In the commodities market, an indicator that many investors find useful is the Baltic freight index – a gauge of freight costs for dry commodities like iron ore, coal and wheat. And the recent trends are quite sobering. Over the past month the Baltic Dry index has plunged by 51 per cent, hitting the lowest levels in three-years. While the fall over the short-term has been dramatic, it pales when comparing the medium term performance. The Baltic Dry index hit a record high of 11,793 in May 2008 and now stands at just 926.
In part, sea freight rates have fallen because there is a surplus of vessels. Clearly back in 2008 the world was crying out for more ships to be built, but the new production has come on at a time of softer demand. Not only has the European Debt Crisis led to a downturn in global trade, but the engineered slowdown in the Chinese economy and weather disturbances have also put downward pressure on freight rates.
Freight rates on the larger Capesize vessels that transport iron ore and coal have fallen even more sharply, down by 56 per cent since the middle of December.
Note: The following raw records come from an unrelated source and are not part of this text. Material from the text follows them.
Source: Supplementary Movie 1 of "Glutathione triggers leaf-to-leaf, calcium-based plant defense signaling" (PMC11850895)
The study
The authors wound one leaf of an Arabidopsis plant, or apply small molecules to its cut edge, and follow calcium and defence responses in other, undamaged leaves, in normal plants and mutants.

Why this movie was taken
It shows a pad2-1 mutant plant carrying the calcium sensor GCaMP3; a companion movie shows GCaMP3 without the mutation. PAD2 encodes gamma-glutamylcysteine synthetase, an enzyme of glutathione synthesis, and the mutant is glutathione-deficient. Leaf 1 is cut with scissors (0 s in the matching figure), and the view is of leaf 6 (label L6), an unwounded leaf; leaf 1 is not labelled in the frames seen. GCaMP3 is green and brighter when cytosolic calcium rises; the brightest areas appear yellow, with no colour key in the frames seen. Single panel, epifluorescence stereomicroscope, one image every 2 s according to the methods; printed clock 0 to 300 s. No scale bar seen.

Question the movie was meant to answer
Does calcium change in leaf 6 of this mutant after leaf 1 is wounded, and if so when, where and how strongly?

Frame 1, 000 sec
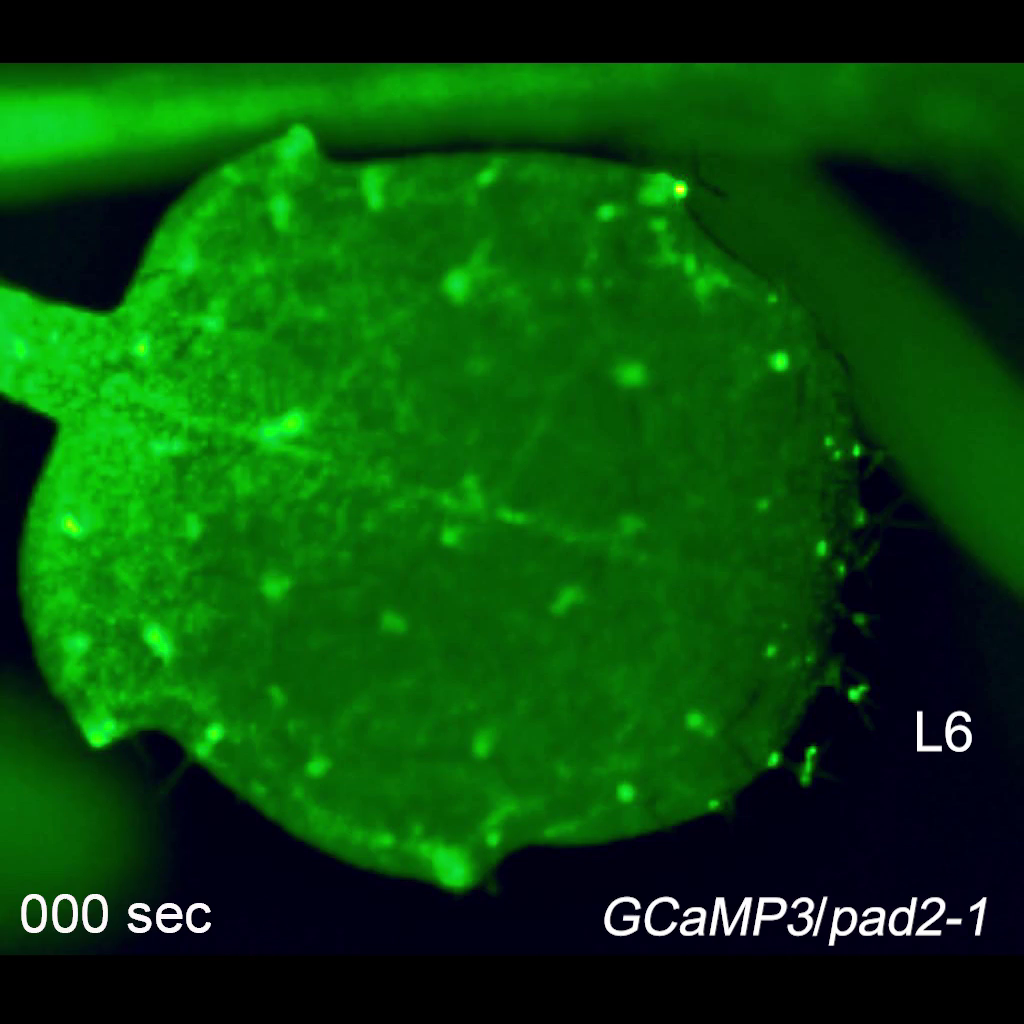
Leaf 6 of this pad2-1 plant appears to be at or near rest: GCaMP3 is dim across most of the blade, and no front of high calcium spreads along the veins. The petiole joins the blade to the rest of the rosette, and the midrib, faintly brighter than the tissue around it, continues that vascular route outward through the mesophyll and epidermis. The petiole and blade base are brighter, but one frame cannot separate higher resting calcium from more sensor or thicker, younger tissue. The small bright foci, scattered over the blade and concentrated at the marginal teeth, are probably trichome bases and hydathode regions with a high baseline signal.

In wild-type Arabidopsis, wounding releases glutamate and triggers electrical and calcium signals that need GLR3-type glutamate receptor-like channels. These travel through the vasculature within a minute or two, mainly to leaves with direct vascular connections, which leaf 6 typically has with leaf 1, and they promote jasmonate defences. Cutting leaf 1 now asks whether a plant short of glutathione can still deliver this signal. If glutathione helps carry or gate it, leaf 6 might respond late, weakly or not at all; a normal response would enter through the petiole and spread along the veins.

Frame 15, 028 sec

But the lower freight rates could actually prove positive for Australia's coal and iron ore exporters, encouraging greater purchases by Asian buyers, especially if central banks continue to ease monetary policy.
Traders are almost convinced that the cash rate will be cut again in February. Clearly much depends on the coming week's inflation data but currently financial markets have priced in an 87 per cent chance that rates will be cut 25 basis points on February 7. Another 25 basis point rate cut is fully priced in over the next six months.
Craig James is chief economist at CommSec.